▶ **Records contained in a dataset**

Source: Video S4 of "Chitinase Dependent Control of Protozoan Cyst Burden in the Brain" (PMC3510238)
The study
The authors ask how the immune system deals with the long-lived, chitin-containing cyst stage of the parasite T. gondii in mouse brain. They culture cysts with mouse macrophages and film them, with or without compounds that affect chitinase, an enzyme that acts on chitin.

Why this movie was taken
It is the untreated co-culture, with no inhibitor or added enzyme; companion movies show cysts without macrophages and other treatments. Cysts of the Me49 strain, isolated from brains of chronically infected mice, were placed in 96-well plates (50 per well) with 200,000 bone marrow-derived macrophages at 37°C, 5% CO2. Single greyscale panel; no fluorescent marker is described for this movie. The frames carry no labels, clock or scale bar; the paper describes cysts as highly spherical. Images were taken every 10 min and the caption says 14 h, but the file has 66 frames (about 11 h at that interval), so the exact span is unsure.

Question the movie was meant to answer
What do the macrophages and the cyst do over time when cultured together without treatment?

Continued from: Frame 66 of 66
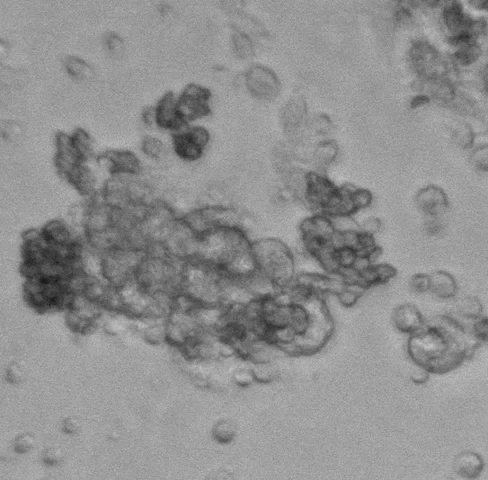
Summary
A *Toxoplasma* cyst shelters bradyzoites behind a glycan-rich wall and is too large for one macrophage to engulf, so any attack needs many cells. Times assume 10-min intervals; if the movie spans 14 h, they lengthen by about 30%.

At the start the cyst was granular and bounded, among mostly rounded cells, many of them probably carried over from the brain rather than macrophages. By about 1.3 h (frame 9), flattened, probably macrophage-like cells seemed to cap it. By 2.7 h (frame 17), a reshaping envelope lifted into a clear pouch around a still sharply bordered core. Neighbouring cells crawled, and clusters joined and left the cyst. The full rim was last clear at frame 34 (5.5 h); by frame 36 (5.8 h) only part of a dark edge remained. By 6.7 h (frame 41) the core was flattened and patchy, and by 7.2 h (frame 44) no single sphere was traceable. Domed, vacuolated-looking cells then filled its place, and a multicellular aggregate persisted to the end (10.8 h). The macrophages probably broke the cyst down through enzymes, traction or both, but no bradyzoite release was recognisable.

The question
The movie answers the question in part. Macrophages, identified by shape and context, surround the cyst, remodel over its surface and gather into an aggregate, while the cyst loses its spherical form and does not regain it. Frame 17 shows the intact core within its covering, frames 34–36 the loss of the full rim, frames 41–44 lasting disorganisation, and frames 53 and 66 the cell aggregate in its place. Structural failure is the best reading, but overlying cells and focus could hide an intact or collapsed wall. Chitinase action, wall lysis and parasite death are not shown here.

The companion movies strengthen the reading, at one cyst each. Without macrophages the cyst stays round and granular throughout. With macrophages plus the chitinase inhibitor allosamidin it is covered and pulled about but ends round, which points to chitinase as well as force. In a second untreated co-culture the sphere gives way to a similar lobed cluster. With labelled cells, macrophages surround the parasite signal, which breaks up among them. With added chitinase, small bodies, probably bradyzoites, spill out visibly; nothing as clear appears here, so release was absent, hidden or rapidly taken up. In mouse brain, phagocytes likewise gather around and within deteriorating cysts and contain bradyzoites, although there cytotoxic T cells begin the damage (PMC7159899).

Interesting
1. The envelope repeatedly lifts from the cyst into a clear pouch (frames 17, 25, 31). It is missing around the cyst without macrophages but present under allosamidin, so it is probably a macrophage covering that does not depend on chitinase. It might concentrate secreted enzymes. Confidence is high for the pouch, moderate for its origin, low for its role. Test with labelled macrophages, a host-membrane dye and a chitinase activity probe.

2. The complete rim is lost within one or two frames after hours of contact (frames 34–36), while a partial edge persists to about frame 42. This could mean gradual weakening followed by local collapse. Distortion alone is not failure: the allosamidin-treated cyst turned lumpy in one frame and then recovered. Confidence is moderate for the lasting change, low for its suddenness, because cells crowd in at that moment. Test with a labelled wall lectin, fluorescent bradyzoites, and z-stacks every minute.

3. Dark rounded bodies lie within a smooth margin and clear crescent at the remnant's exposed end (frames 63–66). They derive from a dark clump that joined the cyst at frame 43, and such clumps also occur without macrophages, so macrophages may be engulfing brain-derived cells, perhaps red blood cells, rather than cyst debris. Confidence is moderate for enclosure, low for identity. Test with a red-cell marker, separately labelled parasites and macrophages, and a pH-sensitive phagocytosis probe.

▶ **Problem description**
Look above for the line holding "Question the movie was meant to answer". Print it and every line after it, exactly, through the line holding "Continued from: Frame 66 of 66".

▶ **Written solution**
Question the movie was meant to answer
What do the macrophages and the cyst do over time when cultured together without treatment?

Continued from: Frame 66 of 66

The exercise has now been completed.